▸ Task
In the listing below, look for "behave" and copy every line that has it.

BEGIN

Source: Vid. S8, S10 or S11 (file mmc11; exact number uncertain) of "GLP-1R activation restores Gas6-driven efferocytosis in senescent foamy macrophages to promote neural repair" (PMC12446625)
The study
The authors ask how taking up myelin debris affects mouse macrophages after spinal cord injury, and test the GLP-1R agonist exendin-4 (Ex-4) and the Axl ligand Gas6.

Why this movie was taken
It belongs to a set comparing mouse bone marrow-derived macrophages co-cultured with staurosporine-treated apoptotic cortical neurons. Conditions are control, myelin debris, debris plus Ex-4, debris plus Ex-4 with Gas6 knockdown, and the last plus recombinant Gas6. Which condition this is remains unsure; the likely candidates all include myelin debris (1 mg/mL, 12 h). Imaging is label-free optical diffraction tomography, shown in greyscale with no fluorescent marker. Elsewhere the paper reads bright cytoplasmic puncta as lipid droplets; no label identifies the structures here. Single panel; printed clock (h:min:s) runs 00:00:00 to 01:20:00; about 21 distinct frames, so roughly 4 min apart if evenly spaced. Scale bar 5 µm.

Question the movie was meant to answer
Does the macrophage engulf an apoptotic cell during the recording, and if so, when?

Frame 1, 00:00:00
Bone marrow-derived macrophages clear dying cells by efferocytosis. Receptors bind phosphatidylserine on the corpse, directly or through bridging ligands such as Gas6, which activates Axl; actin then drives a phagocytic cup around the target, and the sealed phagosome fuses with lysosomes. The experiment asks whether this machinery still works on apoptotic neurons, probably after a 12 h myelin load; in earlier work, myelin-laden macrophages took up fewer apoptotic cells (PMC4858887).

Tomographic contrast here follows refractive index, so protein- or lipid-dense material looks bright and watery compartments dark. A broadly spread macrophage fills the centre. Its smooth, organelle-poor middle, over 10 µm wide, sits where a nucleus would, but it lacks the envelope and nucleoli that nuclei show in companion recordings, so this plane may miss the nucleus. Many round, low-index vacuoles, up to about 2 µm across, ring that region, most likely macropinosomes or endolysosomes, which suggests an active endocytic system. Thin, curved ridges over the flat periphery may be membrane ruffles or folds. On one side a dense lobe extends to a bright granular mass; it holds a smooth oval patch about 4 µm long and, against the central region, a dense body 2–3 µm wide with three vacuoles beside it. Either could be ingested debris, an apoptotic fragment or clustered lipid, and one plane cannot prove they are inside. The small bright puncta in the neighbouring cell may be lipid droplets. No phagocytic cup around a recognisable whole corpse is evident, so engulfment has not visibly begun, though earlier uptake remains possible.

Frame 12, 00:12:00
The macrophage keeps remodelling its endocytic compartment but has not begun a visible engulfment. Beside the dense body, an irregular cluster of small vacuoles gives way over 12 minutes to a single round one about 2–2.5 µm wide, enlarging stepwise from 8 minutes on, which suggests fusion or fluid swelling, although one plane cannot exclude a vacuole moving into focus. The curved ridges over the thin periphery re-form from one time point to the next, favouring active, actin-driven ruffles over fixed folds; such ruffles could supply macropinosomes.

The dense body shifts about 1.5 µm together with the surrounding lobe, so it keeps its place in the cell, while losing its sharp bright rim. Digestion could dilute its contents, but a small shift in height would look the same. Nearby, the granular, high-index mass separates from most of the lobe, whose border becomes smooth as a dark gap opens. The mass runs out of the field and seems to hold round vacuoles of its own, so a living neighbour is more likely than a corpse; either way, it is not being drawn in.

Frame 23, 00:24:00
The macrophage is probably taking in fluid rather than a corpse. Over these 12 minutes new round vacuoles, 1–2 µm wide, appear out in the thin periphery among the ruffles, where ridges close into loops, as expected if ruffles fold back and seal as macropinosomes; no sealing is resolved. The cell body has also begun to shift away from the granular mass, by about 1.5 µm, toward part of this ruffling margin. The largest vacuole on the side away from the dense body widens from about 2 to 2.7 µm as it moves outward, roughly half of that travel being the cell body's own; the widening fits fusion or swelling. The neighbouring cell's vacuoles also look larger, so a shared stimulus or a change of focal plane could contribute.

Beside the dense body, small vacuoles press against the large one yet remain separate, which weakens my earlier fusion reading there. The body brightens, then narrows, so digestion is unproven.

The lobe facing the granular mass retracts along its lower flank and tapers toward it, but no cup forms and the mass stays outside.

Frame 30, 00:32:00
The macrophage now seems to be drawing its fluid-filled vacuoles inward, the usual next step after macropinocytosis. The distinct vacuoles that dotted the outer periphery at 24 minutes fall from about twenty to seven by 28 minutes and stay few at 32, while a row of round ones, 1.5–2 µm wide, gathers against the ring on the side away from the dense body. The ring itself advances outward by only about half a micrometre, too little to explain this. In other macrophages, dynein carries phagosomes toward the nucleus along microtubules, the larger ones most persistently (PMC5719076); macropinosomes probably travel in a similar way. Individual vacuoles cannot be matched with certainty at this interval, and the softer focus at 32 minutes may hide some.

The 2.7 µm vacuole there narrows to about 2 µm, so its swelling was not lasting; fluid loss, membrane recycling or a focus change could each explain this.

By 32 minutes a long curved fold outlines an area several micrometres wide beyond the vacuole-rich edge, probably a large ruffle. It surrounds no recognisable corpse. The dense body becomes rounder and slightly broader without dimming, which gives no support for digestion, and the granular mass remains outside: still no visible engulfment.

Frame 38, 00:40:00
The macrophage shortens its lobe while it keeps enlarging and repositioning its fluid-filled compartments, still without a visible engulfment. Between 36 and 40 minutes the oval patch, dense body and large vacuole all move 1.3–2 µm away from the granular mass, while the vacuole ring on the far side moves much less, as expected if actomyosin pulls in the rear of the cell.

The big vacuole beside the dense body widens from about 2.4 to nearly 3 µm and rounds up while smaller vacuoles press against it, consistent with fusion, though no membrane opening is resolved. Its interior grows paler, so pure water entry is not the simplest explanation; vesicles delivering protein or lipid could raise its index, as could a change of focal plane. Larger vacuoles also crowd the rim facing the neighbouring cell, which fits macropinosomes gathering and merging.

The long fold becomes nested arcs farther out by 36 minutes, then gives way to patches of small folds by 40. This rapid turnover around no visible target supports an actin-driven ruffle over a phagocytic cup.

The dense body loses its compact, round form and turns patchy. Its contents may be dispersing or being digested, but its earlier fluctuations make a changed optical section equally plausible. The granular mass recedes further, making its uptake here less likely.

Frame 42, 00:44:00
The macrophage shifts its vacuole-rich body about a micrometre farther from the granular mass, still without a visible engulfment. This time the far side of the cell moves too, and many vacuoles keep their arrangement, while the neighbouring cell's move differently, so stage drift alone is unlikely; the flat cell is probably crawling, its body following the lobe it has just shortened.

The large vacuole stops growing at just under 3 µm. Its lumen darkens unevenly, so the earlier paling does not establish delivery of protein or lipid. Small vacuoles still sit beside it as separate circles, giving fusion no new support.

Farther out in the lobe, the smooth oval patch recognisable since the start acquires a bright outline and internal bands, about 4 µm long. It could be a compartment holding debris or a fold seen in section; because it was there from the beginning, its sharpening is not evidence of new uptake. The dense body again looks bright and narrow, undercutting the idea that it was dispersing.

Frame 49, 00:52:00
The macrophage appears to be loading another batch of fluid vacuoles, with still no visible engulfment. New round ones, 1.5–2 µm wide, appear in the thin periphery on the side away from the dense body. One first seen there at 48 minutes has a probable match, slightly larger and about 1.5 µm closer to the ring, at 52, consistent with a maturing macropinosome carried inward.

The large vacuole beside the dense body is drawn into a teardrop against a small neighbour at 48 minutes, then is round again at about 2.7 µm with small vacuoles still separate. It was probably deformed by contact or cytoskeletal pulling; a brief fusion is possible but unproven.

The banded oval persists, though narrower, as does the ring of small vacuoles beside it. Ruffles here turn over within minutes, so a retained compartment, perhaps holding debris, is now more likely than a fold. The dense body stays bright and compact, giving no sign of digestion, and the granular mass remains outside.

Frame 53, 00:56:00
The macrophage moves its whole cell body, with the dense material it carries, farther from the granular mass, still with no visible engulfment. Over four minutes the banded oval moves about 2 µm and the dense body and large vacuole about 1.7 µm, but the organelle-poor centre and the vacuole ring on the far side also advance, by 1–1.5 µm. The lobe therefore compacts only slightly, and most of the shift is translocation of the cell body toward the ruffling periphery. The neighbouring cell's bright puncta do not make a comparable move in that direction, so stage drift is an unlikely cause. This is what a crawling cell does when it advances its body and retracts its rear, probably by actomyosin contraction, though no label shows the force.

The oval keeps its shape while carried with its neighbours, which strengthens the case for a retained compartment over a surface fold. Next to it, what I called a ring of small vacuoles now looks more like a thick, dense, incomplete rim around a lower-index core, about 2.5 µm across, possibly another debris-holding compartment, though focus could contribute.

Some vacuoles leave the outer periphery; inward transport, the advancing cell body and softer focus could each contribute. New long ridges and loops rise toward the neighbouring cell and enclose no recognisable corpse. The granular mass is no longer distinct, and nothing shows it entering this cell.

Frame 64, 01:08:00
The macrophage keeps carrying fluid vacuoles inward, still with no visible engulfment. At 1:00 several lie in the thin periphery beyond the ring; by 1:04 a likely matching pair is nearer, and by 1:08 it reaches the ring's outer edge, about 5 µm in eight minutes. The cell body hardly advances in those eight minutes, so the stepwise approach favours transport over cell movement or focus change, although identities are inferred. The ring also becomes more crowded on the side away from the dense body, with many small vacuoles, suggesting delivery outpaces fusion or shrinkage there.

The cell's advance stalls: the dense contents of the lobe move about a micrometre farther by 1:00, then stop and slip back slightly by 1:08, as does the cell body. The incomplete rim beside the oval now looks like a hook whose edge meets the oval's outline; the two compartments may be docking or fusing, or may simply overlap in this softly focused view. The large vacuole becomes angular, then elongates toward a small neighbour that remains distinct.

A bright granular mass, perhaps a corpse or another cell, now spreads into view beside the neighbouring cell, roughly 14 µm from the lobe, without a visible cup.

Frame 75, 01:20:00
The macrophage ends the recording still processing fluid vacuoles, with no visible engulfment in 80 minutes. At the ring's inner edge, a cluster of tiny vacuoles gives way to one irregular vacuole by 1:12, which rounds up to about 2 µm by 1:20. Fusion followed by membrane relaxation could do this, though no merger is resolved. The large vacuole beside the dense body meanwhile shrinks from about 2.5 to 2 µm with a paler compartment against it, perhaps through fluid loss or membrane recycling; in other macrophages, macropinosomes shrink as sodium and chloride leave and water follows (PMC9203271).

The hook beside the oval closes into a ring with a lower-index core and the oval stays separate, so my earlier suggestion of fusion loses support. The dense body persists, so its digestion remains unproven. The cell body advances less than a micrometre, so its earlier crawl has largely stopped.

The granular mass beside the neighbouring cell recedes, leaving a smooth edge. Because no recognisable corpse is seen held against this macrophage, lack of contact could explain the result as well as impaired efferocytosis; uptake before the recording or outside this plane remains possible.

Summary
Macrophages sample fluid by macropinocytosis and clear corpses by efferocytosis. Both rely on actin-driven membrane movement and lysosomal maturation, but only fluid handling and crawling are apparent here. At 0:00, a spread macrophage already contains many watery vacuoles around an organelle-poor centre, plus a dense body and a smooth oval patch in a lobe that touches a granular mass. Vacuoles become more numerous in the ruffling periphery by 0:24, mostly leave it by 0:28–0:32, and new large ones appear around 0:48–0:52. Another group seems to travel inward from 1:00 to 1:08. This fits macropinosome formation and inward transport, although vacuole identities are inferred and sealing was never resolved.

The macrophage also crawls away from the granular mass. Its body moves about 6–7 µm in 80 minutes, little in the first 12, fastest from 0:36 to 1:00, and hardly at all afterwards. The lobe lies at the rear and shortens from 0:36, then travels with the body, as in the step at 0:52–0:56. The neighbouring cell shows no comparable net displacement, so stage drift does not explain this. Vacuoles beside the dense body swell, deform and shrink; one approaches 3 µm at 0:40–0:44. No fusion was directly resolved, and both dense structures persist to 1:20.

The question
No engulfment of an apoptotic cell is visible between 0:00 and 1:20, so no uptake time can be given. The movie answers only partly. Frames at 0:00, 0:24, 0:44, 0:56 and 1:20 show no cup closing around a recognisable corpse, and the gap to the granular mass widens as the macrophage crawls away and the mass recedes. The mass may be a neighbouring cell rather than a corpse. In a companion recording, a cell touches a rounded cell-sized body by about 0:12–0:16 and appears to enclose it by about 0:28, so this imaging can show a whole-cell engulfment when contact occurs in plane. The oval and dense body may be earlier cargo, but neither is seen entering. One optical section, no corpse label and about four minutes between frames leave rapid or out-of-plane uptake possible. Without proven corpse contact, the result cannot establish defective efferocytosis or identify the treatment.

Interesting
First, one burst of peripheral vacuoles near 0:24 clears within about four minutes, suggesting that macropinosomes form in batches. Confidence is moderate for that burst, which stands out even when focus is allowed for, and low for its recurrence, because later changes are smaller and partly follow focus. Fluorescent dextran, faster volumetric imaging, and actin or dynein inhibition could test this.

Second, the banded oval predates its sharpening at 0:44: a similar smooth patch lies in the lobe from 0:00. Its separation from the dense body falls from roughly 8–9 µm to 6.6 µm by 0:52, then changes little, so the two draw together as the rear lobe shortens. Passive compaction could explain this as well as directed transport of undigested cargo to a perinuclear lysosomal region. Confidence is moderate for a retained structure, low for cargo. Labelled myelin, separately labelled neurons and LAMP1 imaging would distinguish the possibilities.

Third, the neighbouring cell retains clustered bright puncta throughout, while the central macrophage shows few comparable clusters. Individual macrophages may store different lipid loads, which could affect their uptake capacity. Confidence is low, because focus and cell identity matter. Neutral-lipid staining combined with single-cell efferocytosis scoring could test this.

END
BEGIN

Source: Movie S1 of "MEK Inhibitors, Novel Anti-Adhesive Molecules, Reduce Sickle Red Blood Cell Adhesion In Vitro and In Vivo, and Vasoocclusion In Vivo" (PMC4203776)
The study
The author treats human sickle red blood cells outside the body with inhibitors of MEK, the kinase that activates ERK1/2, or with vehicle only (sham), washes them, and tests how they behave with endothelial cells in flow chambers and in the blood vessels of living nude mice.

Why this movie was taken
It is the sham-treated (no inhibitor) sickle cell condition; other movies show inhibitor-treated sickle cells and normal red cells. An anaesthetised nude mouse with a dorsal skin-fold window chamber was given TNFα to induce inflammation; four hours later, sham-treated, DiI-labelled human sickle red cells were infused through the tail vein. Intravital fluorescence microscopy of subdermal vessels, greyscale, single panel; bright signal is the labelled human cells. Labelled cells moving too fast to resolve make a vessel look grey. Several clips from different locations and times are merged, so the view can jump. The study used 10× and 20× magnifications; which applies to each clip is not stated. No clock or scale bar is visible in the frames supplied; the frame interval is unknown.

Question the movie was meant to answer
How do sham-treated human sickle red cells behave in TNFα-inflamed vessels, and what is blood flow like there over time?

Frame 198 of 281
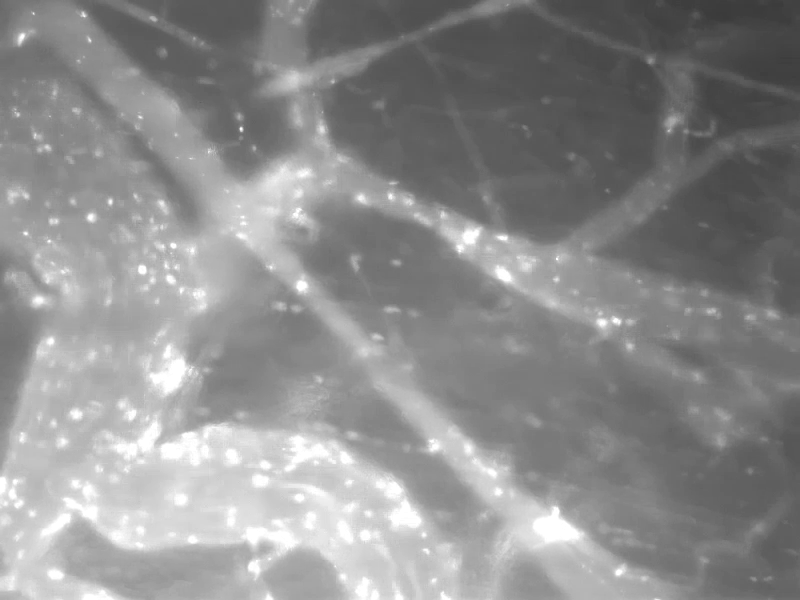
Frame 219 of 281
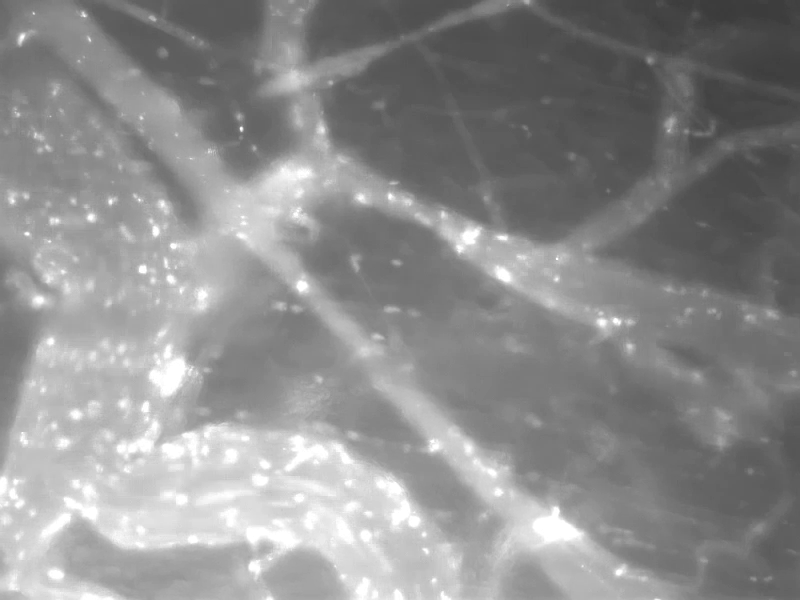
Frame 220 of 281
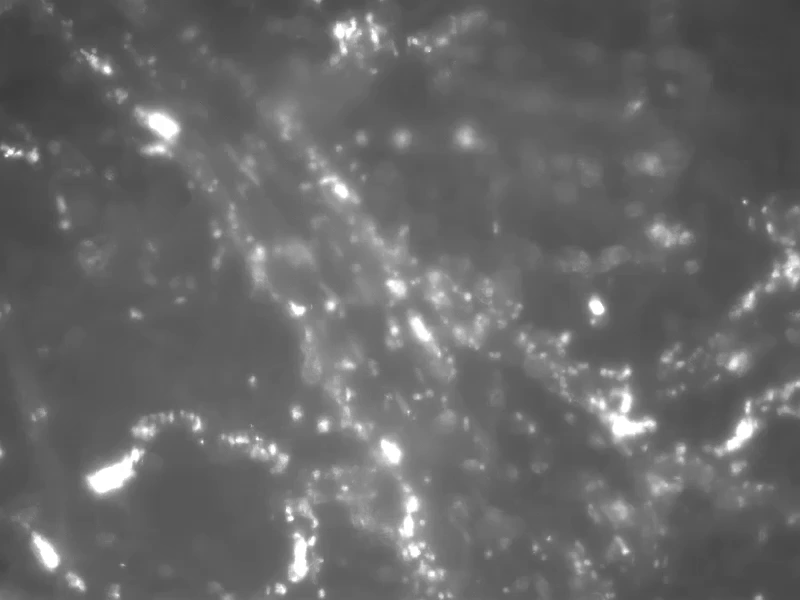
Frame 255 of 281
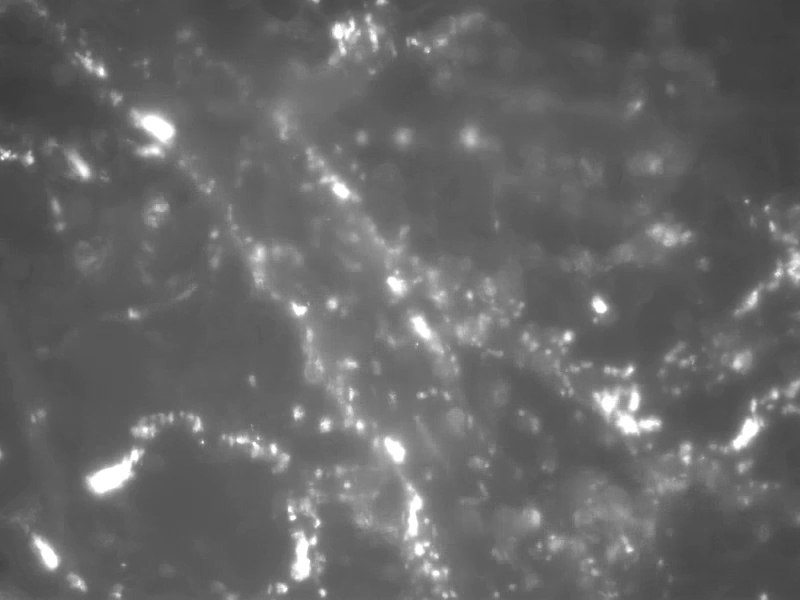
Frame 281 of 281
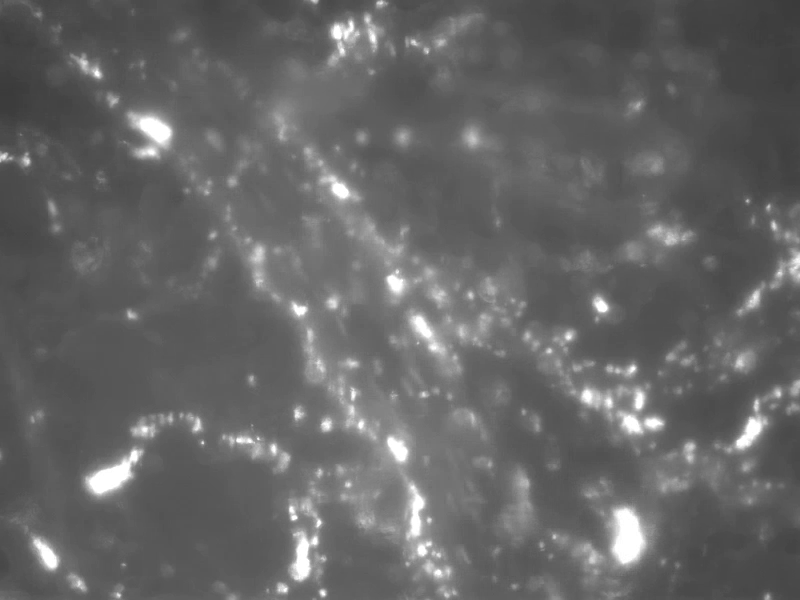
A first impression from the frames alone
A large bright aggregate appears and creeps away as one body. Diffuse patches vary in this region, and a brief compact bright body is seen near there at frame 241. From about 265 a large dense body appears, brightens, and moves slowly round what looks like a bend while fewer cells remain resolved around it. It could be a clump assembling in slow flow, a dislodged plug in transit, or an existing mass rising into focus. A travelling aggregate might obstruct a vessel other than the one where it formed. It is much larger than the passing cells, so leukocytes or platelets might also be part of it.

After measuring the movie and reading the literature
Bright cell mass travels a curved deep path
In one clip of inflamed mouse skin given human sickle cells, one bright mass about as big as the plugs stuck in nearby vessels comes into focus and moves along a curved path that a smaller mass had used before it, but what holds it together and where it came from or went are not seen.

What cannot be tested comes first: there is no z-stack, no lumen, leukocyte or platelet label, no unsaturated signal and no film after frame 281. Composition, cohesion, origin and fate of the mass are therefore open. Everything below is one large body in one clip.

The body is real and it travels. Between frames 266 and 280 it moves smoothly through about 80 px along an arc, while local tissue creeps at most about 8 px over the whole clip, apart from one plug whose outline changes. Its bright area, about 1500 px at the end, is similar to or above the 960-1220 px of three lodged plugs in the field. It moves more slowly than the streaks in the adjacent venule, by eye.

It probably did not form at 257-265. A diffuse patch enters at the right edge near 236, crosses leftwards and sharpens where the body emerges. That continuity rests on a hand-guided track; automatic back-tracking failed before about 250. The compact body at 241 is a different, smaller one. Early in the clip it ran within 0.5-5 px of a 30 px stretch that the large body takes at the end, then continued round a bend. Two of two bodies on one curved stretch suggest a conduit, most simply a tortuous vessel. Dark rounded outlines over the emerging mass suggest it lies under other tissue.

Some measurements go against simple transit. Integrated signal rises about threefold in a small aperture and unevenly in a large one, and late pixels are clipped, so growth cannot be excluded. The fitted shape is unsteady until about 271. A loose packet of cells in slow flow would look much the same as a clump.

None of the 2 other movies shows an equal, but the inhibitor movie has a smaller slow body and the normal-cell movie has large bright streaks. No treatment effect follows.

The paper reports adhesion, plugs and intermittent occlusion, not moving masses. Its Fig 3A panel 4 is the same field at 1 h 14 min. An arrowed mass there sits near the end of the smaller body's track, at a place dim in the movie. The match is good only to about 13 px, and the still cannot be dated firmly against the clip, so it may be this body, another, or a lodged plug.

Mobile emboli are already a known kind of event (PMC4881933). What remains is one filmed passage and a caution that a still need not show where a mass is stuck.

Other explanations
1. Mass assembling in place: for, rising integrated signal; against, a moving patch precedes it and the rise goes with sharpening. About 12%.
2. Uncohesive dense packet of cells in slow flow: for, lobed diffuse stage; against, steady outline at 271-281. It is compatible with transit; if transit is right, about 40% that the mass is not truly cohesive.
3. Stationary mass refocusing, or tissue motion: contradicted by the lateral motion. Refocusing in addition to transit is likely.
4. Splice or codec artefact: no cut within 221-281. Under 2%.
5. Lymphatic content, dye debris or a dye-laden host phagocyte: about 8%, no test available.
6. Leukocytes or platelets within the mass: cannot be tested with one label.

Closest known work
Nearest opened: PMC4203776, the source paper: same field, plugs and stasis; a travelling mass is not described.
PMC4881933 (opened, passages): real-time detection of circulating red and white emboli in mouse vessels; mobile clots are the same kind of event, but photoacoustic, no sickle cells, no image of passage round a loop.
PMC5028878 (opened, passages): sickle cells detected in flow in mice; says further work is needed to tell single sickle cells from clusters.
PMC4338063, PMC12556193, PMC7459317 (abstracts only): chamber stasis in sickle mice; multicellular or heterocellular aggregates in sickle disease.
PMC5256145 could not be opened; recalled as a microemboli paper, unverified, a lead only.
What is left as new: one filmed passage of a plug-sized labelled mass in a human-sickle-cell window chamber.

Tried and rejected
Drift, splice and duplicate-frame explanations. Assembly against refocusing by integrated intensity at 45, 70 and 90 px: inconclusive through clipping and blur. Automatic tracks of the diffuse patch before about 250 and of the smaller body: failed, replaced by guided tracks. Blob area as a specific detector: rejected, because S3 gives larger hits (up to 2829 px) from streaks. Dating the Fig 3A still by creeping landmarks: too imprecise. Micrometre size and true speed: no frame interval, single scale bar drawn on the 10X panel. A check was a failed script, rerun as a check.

END

▸ Exercise solution
The author treats human sickle red blood cells outside the body with inhibitors of MEK, the kinase that activates ERK1/2, or with vehicle only (sham), washes them, and tests how they behave with endothelial cells in flow chambers and in the blood vessels of living nude mice.
How do sham-treated human sickle red cells behave in TNFα-inflamed vessels, and what is blood flow like there over time?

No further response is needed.